» **Given data**

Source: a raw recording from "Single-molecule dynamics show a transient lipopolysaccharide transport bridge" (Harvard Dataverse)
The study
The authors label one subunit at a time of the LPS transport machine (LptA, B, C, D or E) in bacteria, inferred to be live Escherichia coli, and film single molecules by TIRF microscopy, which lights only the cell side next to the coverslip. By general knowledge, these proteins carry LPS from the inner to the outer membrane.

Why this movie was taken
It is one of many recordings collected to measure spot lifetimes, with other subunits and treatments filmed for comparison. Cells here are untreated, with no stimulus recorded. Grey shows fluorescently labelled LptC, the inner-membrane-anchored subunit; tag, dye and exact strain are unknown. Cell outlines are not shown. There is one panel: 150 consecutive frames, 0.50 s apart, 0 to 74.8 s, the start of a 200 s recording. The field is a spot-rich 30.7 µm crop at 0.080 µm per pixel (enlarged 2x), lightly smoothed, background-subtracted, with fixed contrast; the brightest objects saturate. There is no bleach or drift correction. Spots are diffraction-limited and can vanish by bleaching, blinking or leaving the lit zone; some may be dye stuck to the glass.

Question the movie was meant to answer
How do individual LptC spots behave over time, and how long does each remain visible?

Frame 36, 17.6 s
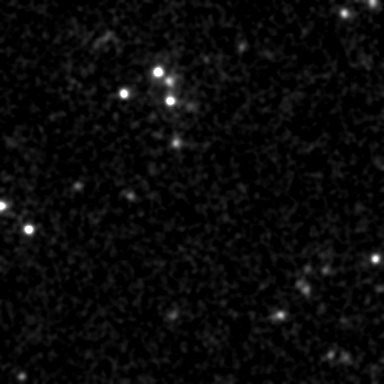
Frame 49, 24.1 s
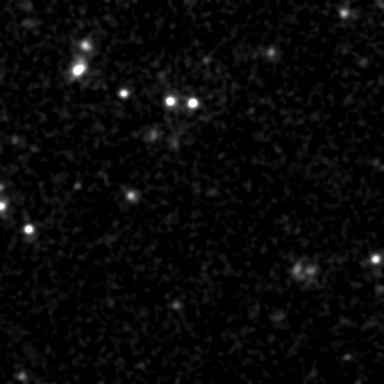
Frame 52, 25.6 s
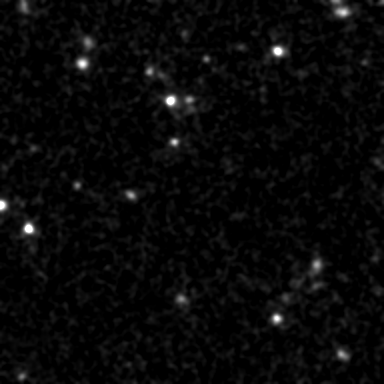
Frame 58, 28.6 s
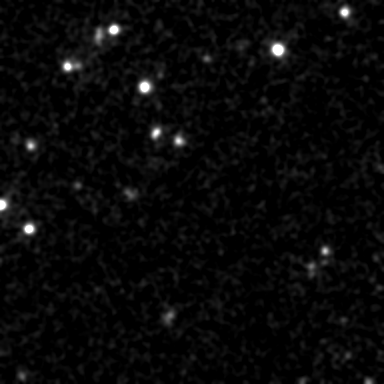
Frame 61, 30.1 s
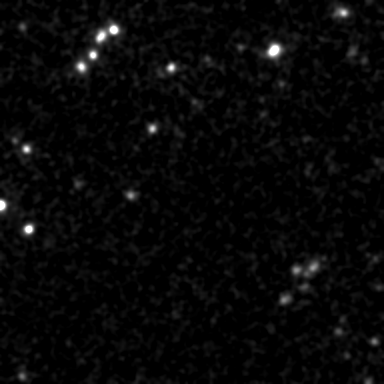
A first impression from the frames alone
LptC wanders, then stays at one place for nearly a minute. Before about 16 s the LptC spot here is dim and changes place by up to about 0.8 µm between views (8.0, 10.5, 11.5, 14.6 s). From about 16 s a spot stays at one site to the end, while other LptC comes and goes beside it. Most LptC holds elsewhere last 2 s or less and the longest in the upper-left rods is about 14 s. Inference: this may be a rare mature bridge, a binding class much longer-lived than the frequent brief contacts. The earlier mobile molecule need not be the same one, and dye stuck beside the cell could mimic the hold.

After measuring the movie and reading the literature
One LptC wanders, then stops for a minute
In one bacterium a moving spot of the LPS-transport protein LptC gives way to a spot that stays in one place for at least 59 seconds, to the end of the clip; what holds it is untested, and only 1 of 3 other LptC movies clearly showed such long stops beginning.

The tests that would decide the mechanism could not be run: there is no film without LptA, no second colour, no cell outline and no remainder of the 200 s recording. That a bridge holds this LptC is therefore untested. What can be settled is the event, one spot in one cell.

LptC is the inner-membrane foot of the LPS bridge; when it drifts it should be unbridged, when it stops it may have joined something anchored. In the upper-right cell a moving spot is seen in 19 of 20 frames before the hold, closes on one site over frames 30-32, and a spot then stays there in all 119 remaining frames, at least 59.5 s, at one brightness with no dark frame. Clean-frame jitter, about 25 nm in 82 chosen frames, matches a glass-side spot; over all frames it is 45-49 nm because neighbours overlap.

Is it the same molecule? Probably, but not shown. The moving spot is scarce after the hold starts (2 of 13 frames), yet 31% of later windows are as empty.

Is it in the cell? A control helps. All 10 on-cell LptC holds of at least 10 s with a dark site beforehand had another spot within 1 µm just before onset (3.2 expected), against 3 of 22 off-cell holds (1.3 expected). Glass dye mostly appears from nowhere; this spot did not. Long holds of at least 40 s are about six times denser on cells, but only 3 against 3 events. Stuck dye stays at about 0.13.

Is it a special class? Undecided. Two time constants fit on-cell LptC holds, but the fit predicting about 1.4 events this long includes this one. Without it, four movies expect 0.42 (0.05-2.5) and the three movies of its own date code 0.00 (0-0.25). Clear repeats with onset come from 1 of 3 other LptC movies (58 and 42 s). Bleaching truncates all values, and stalled or aggregated LptC would look identical.

Could processing have made it? Fixed contrast saturates overlaps and smoothing merges neighbours, which inflates brightness and jitter but not the unsaturated baseline spot. A static background cannot create an onset at frame 32. Cropping cuts the rod and the 150-frame excerpt censors the duration; the spot-rich crop may bias how often such holds are found. Averages were used only for the cell footprint.

The record shows that the file was taken for lifetimes. The paper could not be opened, so its treatment of such holds is unknown. The nearest paper opened says LPS extends bridge lifetime in cells (PMC12498426). My searches surfaced no open report of minute-long LptC holds. A real event of a known kind, with its mechanism open.

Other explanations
1. Dye or protein stuck to the glass at or under the cell (about 0.13). For: clean-frame jitter like glass; off-cell spots appear mid-movie and last as long (72, 54, 52 s). Against: it arrives by approach; the 10/10 versus 3/22 onset test; clean-onset holds of at least 40 s number 3 in 512 µm² on cells against 3 in 3263 µm² off, about 6-fold enriched, chance expectation about 0.5 on cells. Only six events, so enrichment is weak.
2. LptC arrested without a working bridge: stalled or empty complex, aggregate, pole trapping, tag-driven sticking (about 0.37). For: the site is at a rod end; one colour cannot report partners. Nothing measured excludes it.
3. A different molecule arrived while the mobile one left or bleached. It would still be an arrest, but 'wanders then stays' would be wrong. Not excluded: emptiness after onset is not unusual (31% of later windows).
4. Relay of many short visits (about 0.03). Against: no dark frame in 119.
5. Drift, saturation, repeated frames. Rejected: neighbouring glass spot steady within about 0.4 px, baseline unsaturated, all successive frames differ.

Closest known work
Nearest paper opened: PMC12498426 (passages). In vitro LptB2FGC study stating that in vivo LPS binding stabilises the bridge and extends its lifetime, citing Törk et al. 2023. Same: bridge lifetime is variable. Differs: no single-molecule tracks. Left as new: only this one filmed approach-then-hold of at least 59.5 s.
PMC10842706 (source paper, could not be opened): same data; probably contains the lifetime distribution.
PMC8727689 (opened at passages): title reports LPS-dependent Lpt complex stability after component degradation; bulk, not single molecules.
PMC11458178 (opened at passages): cites Törk et al. for LPS transport; spectroscopy.
PMC12738788 (opened at passages): structures; passages found say nothing on bridge lifetime.
PMC10794137 (opened, no match); PMC13742822 (short stub, no match).

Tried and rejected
My earlier statement that this hold is simply 'ordinary for the tail' is withdrawn: that fit contained the hold itself, a split track and movie-start spots. The a check refit failed numerically when data were left out and was replaced by a grid fit. The 19/20 to 2/13 contrast is not used as evidence of identity, because matched windows show it is weak. '5 on-cell against 5 off-cell holds' included split tracks and spots near the start; replaced by 3 against 3 with clean onset and hold-blanked mask. The P7 hold 'starting at frame 30' is a split track. 'All other LptC movies repeat it' narrowed to 1 of 3. Percentile scan and first density map merged sites; the peak-run scan split saturated glass spots; a check crashed on the pooled fit; first montage unreadable. Jitter cannot separate cell anchoring from glass.

» **What you will do**
The data above must be given again in full and unaltered, minus its images.

» **Exercise answer**
Source: a raw recording from "Single-molecule dynamics show a transient lipopolysaccharide transport bridge" (Harvard Dataverse)
The study
The authors label one subunit at a time of the LPS transport machine (LptA, B, C, D or E) in bacteria, inferred to be live Escherichia coli, and film single molecules by TIRF microscopy, which lights only the cell side next to the coverslip. By general knowledge, these proteins carry LPS from the inner to the outer membrane.

Why this movie was taken
It is one of many recordings collected to measure spot lifetimes, with other subunits and treatments filmed for comparison. Cells here are untreated, with no stimulus recorded. Grey shows fluorescently labelled LptC, the inner-membrane-anchored subunit; tag, dye and exact strain are unknown. Cell outlines are not shown. There is one panel: 150 consecutive frames, 0.50 s apart, 0 to 74.8 s, the start of a 200 s recording. The field is a spot-rich 30.7 µm crop at 0.080 µm per pixel (enlarged 2x), lightly smoothed, background-subtracted, with fixed contrast; the brightest objects saturate. There is no bleach or drift correction. Spots are diffraction-limited and can vanish by bleaching, blinking or leaving the lit zone; some may be dye stuck to the glass.

Question the movie was meant to answer
How do individual LptC spots behave over time, and how long does each remain visible?

Frame 36, 17.6 s
Frame 49, 24.1 s
Frame 52, 25.6 s
Frame 58, 28.6 s
Frame 61, 30.1 s
A first impression from the frames alone
LptC wanders, then stays at one place for nearly a minute. Before about 16 s the LptC spot here is dim and changes place by up to about 0.8 µm between views (8.0, 10.5, 11.5, 14.6 s). From about 16 s a spot stays at one site to the end, while other LptC comes and goes beside it. Most LptC holds elsewhere last 2 s or less and the longest in the upper-left rods is about 14 s. Inference: this may be a rare mature bridge, a binding class much longer-lived than the frequent brief contacts. The earlier mobile molecule need not be the same one, and dye stuck beside the cell could mimic the hold.

After measuring the movie and reading the literature
One LptC wanders, then stops for a minute
In one bacterium a moving spot of the LPS-transport protein LptC gives way to a spot that stays in one place for at least 59 seconds, to the end of the clip; what holds it is untested, and only 1 of 3 other LptC movies clearly showed such long stops beginning.

The tests that would decide the mechanism could not be run: there is no film without LptA, no second colour, no cell outline and no remainder of the 200 s recording. That a bridge holds this LptC is therefore untested. What can be settled is the event, one spot in one cell.

LptC is the inner-membrane foot of the LPS bridge; when it drifts it should be unbridged, when it stops it may have joined something anchored. In the upper-right cell a moving spot is seen in 19 of 20 frames before the hold, closes on one site over frames 30-32, and a spot then stays there in all 119 remaining frames, at least 59.5 s, at one brightness with no dark frame. Clean-frame jitter, about 25 nm in 82 chosen frames, matches a glass-side spot; over all frames it is 45-49 nm because neighbours overlap.

Is it the same molecule? Probably, but not shown. The moving spot is scarce after the hold starts (2 of 13 frames), yet 31% of later windows are as empty.

Is it in the cell? A control helps. All 10 on-cell LptC holds of at least 10 s with a dark site beforehand had another spot within 1 µm just before onset (3.2 expected), against 3 of 22 off-cell holds (1.3 expected). Glass dye mostly appears from nowhere; this spot did not. Long holds of at least 40 s are about six times denser on cells, but only 3 against 3 events. Stuck dye stays at about 0.13.

Is it a special class? Undecided. Two time constants fit on-cell LptC holds, but the fit predicting about 1.4 events this long includes this one. Without it, four movies expect 0.42 (0.05-2.5) and the three movies of its own date code 0.00 (0-0.25). Clear repeats with onset come from 1 of 3 other LptC movies (58 and 42 s). Bleaching truncates all values, and stalled or aggregated LptC would look identical.

Could processing have made it? Fixed contrast saturates overlaps and smoothing merges neighbours, which inflates brightness and jitter but not the unsaturated baseline spot. A static background cannot create an onset at frame 32. Cropping cuts the rod and the 150-frame excerpt censors the duration; the spot-rich crop may bias how often such holds are found. Averages were used only for the cell footprint.

The record shows that the file was taken for lifetimes. The paper could not be opened, so its treatment of such holds is unknown. The nearest paper opened says LPS extends bridge lifetime in cells (PMC12498426). My searches surfaced no open report of minute-long LptC holds. A real event of a known kind, with its mechanism open.

Other explanations
1. Dye or protein stuck to the glass at or under the cell (about 0.13). For: clean-frame jitter like glass; off-cell spots appear mid-movie and last as long (72, 54, 52 s). Against: it arrives by approach; the 10/10 versus 3/22 onset test; clean-onset holds of at least 40 s number 3 in 512 µm² on cells against 3 in 3263 µm² off, about 6-fold enriched, chance expectation about 0.5 on cells. Only six events, so enrichment is weak.
2. LptC arrested without a working bridge: stalled or empty complex, aggregate, pole trapping, tag-driven sticking (about 0.37). For: the site is at a rod end; one colour cannot report partners. Nothing measured excludes it.
3. A different molecule arrived while the mobile one left or bleached. It would still be an arrest, but 'wanders then stays' would be wrong. Not excluded: emptiness after onset is not unusual (31% of later windows).
4. Relay of many short visits (about 0.03). Against: no dark frame in 119.
5. Drift, saturation, repeated frames. Rejected: neighbouring glass spot steady within about 0.4 px, baseline unsaturated, all successive frames differ.

Closest known work
Nearest paper opened: PMC12498426 (passages). In vitro LptB2FGC study stating that in vivo LPS binding stabilises the bridge and extends its lifetime, citing Törk et al. 2023. Same: bridge lifetime is variable. Differs: no single-molecule tracks. Left as new: only this one filmed approach-then-hold of at least 59.5 s.
PMC10842706 (source paper, could not be opened): same data; probably contains the lifetime distribution.
PMC8727689 (opened at passages): title reports LPS-dependent Lpt complex stability after component degradation; bulk, not single molecules.
PMC11458178 (opened at passages): cites Törk et al. for LPS transport; spectroscopy.
PMC12738788 (opened at passages): structures; passages found say nothing on bridge lifetime.
PMC10794137 (opened, no match); PMC13742822 (short stub, no match).

Tried and rejected
My earlier statement that this hold is simply 'ordinary for the tail' is withdrawn: that fit contained the hold itself, a split track and movie-start spots. The a check refit failed numerically when data were left out and was replaced by a grid fit. The 19/20 to 2/13 contrast is not used as evidence of identity, because matched windows show it is weak. '5 on-cell against 5 off-cell holds' included split tracks and spots near the start; replaced by 3 against 3 with clean onset and hold-blanked mask. The P7 hold 'starting at frame 30' is a split track. 'All other LptC movies repeat it' narrowed to 1 of 3. Percentile scan and first density map merged sites; the peak-run scan split saturated glass spots; a check crashed on the pooled fit; first montage unreadable. Jitter cannot separate cell anchoring from glass.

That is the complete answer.